Если не искать глубин и подтекстов, если считывать в пьесе Островского только верхний слой, то сказочка получилась весьма симпатичной. Сцену одели во все «ледяное» — пол из оргстекла, подсвеченного снизу, сверху свисают сосульки, похожие на органные трубы и одновременно на свирели пастушка Леля (сценограф — Мария Утробина, свет  — Дамир Исмагилов): они полифункциональны — из них складываются и крыши Берендеевых домов. В этом пустоватом холодном пространстве существуют веселые обитатели слободки — преимущественно в светлых одеяниях в народном стиле, сюда же прилетают весенние серо-бурые пташки, на трапеции с колосников спускается и Весна — румяная и вся в цветах. Помимо нее, на преимущественно пастельном фоне ярким цветком-доминантой цветет буйная красавица Купава в ядовито-красном платье. Приближаясь к познанию великого чувства любви, Снегурочка ближе к финалу поверх своего белесого платья также наденет похожий огненный халат. Еще летает под колосниками чучело Масленицы — весьма эффектно, а вот таяние показано без затей, неинтересно и даже нелепо: Снегурочка постепенно опускается в лючок, а перед тем, как ему захлопнуться у нее над головой, ее венок, дар матери Весны, вышвыривают из-под сцены обратно наверх. В зале раздаются смешки — закономерно, поскольку постановщики не потрудились ни над чудесами, ни над метафорой.

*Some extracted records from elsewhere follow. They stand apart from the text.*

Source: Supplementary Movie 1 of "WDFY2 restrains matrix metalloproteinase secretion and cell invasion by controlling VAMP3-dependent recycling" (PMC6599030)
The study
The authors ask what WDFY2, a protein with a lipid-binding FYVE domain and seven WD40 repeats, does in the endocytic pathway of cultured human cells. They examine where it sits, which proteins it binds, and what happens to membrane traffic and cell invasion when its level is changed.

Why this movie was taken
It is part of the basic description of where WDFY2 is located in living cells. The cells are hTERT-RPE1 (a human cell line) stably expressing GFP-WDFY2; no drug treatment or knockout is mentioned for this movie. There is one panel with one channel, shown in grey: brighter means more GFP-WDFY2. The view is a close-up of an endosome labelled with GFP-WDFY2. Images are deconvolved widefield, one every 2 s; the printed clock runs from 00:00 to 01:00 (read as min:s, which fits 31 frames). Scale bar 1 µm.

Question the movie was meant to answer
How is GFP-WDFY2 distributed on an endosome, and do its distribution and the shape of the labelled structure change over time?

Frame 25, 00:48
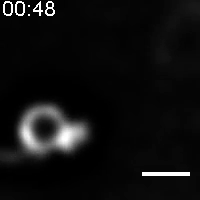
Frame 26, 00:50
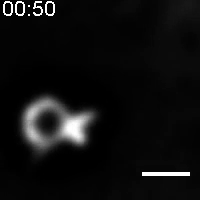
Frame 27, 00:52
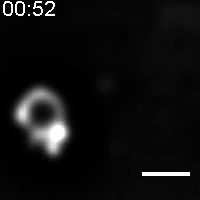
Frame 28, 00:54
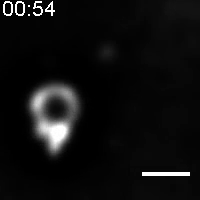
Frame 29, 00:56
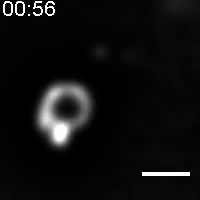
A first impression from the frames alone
Possible carrier release from the forked tubule: a faint spot moves away on a path that traces back to the lost prong tip. Seen: at 00:50 the bud has a thin, tapered prong, and by 00:52 the prong is gone. A faint spot is then about 0.6 µm from the prong's former tip. By 00:54 it has moved roughly another 0.7 µm in a similar outward direction and is brighter, and it barely moves by 00:56. By-eye estimate: both steps give about 0.3 to 0.35 µm/s, so the spot is about where a carrier leaving the prong at steady speed would be. The notes treated the spot as of unknown origin and preferred recoil. Established: motor-driven endosomal carriers move at such speeds, and tubule fission can finish within one 2 s interval. Inference: this is one of the best fission candidates in a movie otherwise dominated by recoil. The weak point is that the spot is much dimmer than the prong, so most WDFY2 would have to recoil, dissociate or leave focus. A carrier entering the focal plane would look the same.

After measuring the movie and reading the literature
Fork prong vanishes; nearby dim spot's origin unproven
In one endosome, one prong of a forked bud disappears within 2 s while the whole endosome turns by about 48 degrees, and a dim spot appears nearby, but this movie cannot show whether the prong was released as that spot or was drawn back into the bud.

This rests on one event in one endosome, and the decisive test, seeing whether the membrane broke between 00:50 and 00:52, cannot be run on one channel, one plane and 2 s frames.

At 00:50 the GFP-WDFY2 bud has two tips. The endosome then turns 48° clockwise (image correlation 0.95, versus 0.56 unturned). The lower tip is found where this turn predicts, at 72° against 74°; the upper prong is not found at its predicted 38°. So the first reader was right that the prong is lost, but missed the turn that moves the rest of the bud away. Turns of at least 40° occur in 3 of 30 gaps.

A dim spot appears 0.66 µm from the old tip, moves 0.67 µm more, then 0.14 µm. The reader's speeds are confirmed. Its path passes 0.20 µm from the tip, which random placements did in 1-2% of trials; the event was chosen before that estimate, so it is only a guide. Only 2 of the previous 14 frames had a free spot, which also favours a link.

Other measurements speak against one. The spot heads 43-60° off the prong's axis, stalls, and may come back; two spots are present at the end, so its identity is uncertain. A second faint spot appears in the same frame. Light lost at the prong's expected place is matched in size by gains on the bud, although the largest gain is on its far side. The total light change is smaller than normal jitter. A faint spot could also have been hidden at 00:50: injected spots near the prong were missed, 3 of 5 positions passing.

The source paper makes release from such tubules familiar. In Movie 5 a tubule beads and breaks into bright pieces (Fig. 4d). A supplementary series shows a VAMP3 vesicle leaving with little visible WDFY2; this removes dimness as an argument against release. Clear release was seen in 1 of 5 opened movies, probable in 1 more. Movie 1's event is not described in the parts I read.

Inference: prong drawn back with an unrelated spot, about 60%; release, about 30%; tilt out of focus, about 10%. The cause is untested. Fast volumes with VAMP3 would decide. The nearest known work is the source paper itself; at best this would be another instance of a known process.

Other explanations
1. Carrier release from the prong (about 30%). For: timing, matched 0.33 and 0.34 µm/s, path near the tip, prong really lost after correcting for the turn. Supplementary Fig. 4 shows a VAMP3 vesicle leaving an endosome with little visible WDFY2, so a dim WDFY2 spot is not evidence against release. Against: off-axis heading, stall, possible return. In Movie 5 released pieces keep much WDFY2: peaks 150 and 114 against 221 for the body, 96k of about 120k lost; that is one event at another display scale.
2. Prong tilts out of focus (about 10%). For: single plane, turning object. Against: rim stays sharp; no light loss beyond jitter, a weak test.
3. Display or file artefact: no evidence. Background shift 26 to 27 is zero, correlation 0.82. An axial focus change is not excluded. The deconvolution halo can hide a spot next to the prong in f26.

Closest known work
Nearest: PMC6599030 (opened), the source: carriers leave WDFY2 tubules (Fig. 4d, Movie 5) and a VAMP3 vesicle with little visible WDFY2 leaves an endosome (supplement page 8). Same cell type and protein; differs in a second marker and visible continuity. Left as new: at most, that one prong of a fork might be released while the endosome turns; not shown.
PMC9274145 (opened, passages): bud fission in COS-7 at 2 s intervals in pre-fission, fission and post-fission frames; two markers, late endosomes.
PMC3091875 (opened, passages): transferrin tubules pinch off at the root from EGF-positive vacuoles; cargo labelled.
PMC8325962 (opened, passages): 2xFYVE(WDFY2)-labelled dynamic tubules in RPE-1 and JIP4; no such spot in passages read.
PMC5179261 (opened, passages): tubule counting, no relevant event.
PMC11304332 (abstract only): endosome rotational motion by nanoparticle probe.

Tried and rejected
Light balance: 7.0k change below 9.0k SD, saturation rising. Both tips surviving after a 78° turn: dropped, one tip found in f27. Dimness as evidence against release: dropped after supplement page 8. Tracking after f29: ambiguous. Chance estimate: post hoc, kept only as a guide. Movies 4, 6, 8, 9, 10 and 12 not opened (limit of five).

В драматических актерских работах заметна немалая дистанция между легкими, ироничными и пластичными мастерами — Ириной Муравьевой (Бобылиха), Владимиром Носиком (Бобыль), Михаилом Филипповым (Берендей) — и молодыми красавицами Анастасией Ермошиной (Снегурочка), Алиной Колесниковой (Купава), Ольгой Абрамовой (Весна), которые говорят с ультрасовременными интонациями, мешающими поверить в правдоподобие создаваемых ими сказочных образов. Где-то посередине зрелый и брутальный Мизгирь Андрея Чубченко — своего рода мостик среднего поколения, несколько примиряющий антагонизм актерских манер.

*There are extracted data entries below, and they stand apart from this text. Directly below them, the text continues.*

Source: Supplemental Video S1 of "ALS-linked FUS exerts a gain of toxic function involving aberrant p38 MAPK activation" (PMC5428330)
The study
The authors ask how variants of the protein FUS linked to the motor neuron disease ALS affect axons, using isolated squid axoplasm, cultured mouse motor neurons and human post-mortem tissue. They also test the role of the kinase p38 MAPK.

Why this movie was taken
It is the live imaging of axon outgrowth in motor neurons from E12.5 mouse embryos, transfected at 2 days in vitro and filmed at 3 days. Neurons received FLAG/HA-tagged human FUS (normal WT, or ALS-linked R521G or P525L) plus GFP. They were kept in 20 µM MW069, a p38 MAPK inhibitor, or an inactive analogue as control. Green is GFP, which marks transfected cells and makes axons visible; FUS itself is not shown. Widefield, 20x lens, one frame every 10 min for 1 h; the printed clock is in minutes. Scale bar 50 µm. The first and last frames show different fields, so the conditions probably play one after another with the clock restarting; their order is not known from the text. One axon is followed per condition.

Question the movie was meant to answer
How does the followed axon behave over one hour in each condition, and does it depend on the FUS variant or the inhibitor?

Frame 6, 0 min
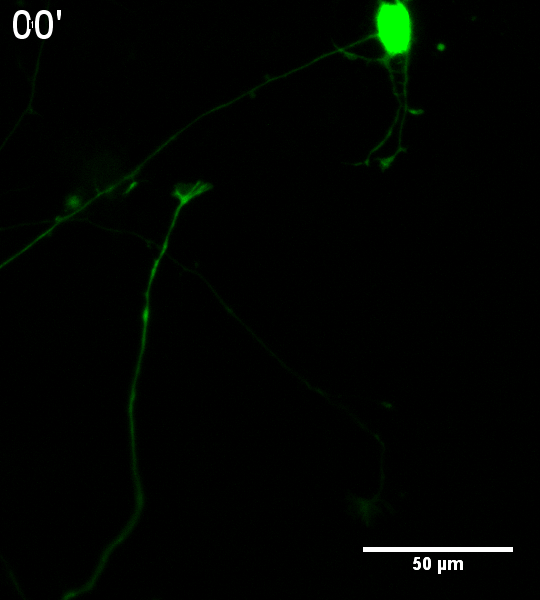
These embryonic motor neurons are building axons in culture, each led by a growth cone. The movie opens with a card naming normal human FUS with the inactive MW069 analogue, so this first clip is the baseline: FUS is not mutant and p38 is left uninhibited. In growth cones generally, actin polymerises at the leading edge while myosin pulls the network rearward; adhesion turns that force into advance, and microtubules entering behind consolidate new shaft. Elongation also needs membrane and proteins carried out from the cell body by kinesin. In other work, p38 MAPK activated by mutant SOD1 phosphorylates kinesin-1 and impairs this transport, and MW069 prevents it [PMC3680447], so the experiment asks whether ALS-linked FUS slows or destabilises axon growth, and whether blocking p38 restores it.

At the start, the transfected neurons look polarised and intact. One soma, rich in GFP, sends out a long, thin process, probably its axon, that leaves the field, plus shorter neurites with small terminal expansions. An axon from a cell outside the field ends in a broad, fan-shaped growth cone, a form compatible with exploration, and its shaft is continuous with a few mild swellings. A fainter axon crosses it and ends in a splayed cone with finger-like projections, probably filopodia. Its dimness probably means less GFP or a thinner process, and says nothing about FUS level. One frame cannot show whether any tip is advancing, paused or retracting.

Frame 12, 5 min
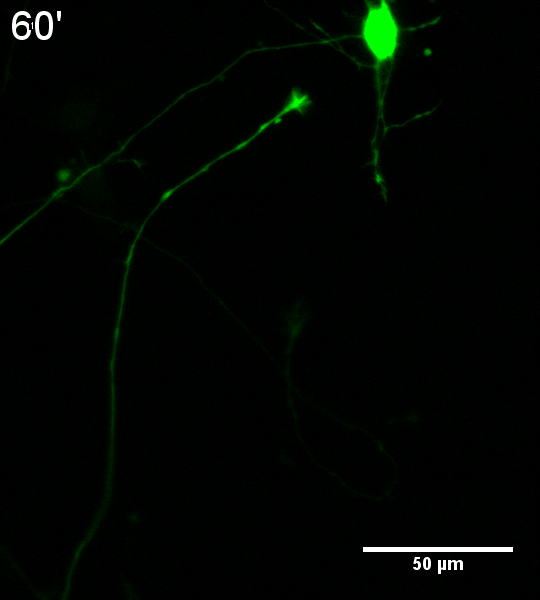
The followed axon grows almost continuously, its tip advancing about 50 µm over the printed hour. Its cone swings toward the neighbouring soma by 20 min and then keeps that heading, so the earlier fan was an exploring cone. It spreads into projections, narrows to a compact, GFP-rich wedge, then flares again at 60 min. This probably reflects cycles of actin protrusion and consolidation, with microtubules stabilising new shaft behind. The older shaft shifts sideways and loses a kink near its origin, but that releases only about 3 µm of slack. The bend behind the cone moves outward rather than cutting the corner, as towing would make it do. Most of the gain, roughly 48 µm along the path, is therefore probably added length, with the shaft only loosely attached. The swellings persist without breaks, so the axon is not fragmenting.

The faint axon grows at least as far, looping back across its own shaft near 40 min without collapsing. The soma's short neurites mostly remodel their tips and side branches.

Cytoskeletal assembly and supply are therefore adequate with normal FUS and uninhibited p38. Two growing axons in this baseline field set an expectation for the other conditions, but not its range.

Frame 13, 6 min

Поющих персонажей немного — Мороз, оказывающийся вопреки ожиданиям тенором (его поет и играет Константин Артемьев), привычное контральто Лель (Алина Черташ), бросающий вызов Лелю слобожанин Брусило (задорный тенор Иван Максимейко) — он хочет потягаться с признанным дамским угодником и поискать любовных утех. Солисты Большого качественно озвучивают сольные номера Чайковского, а большего от их персонажей и не требуется — образы нарисованы вокальными средствами и весьма удачно. Кроме сольных партий, немало хоров и симфонических антрактов, в том числе танцевальных. За счет этого действо оказывается смещенным от драмы в сторону музыкального спектакля, так что трудно назвать работу Чайковского всего лишь музыкой к пьесе: она стоит где-то на полпути к полноценной музыкальной драме. Коллективы и солисты Большого под водительством молодого маэстро Ивана Никифорчина радуют высоким качеством исполнения и представляют не самую известную музыку русского гения выразительно и прочувствованно.

Фотографии: Дамир Юсупов / предоставлены Большим театром.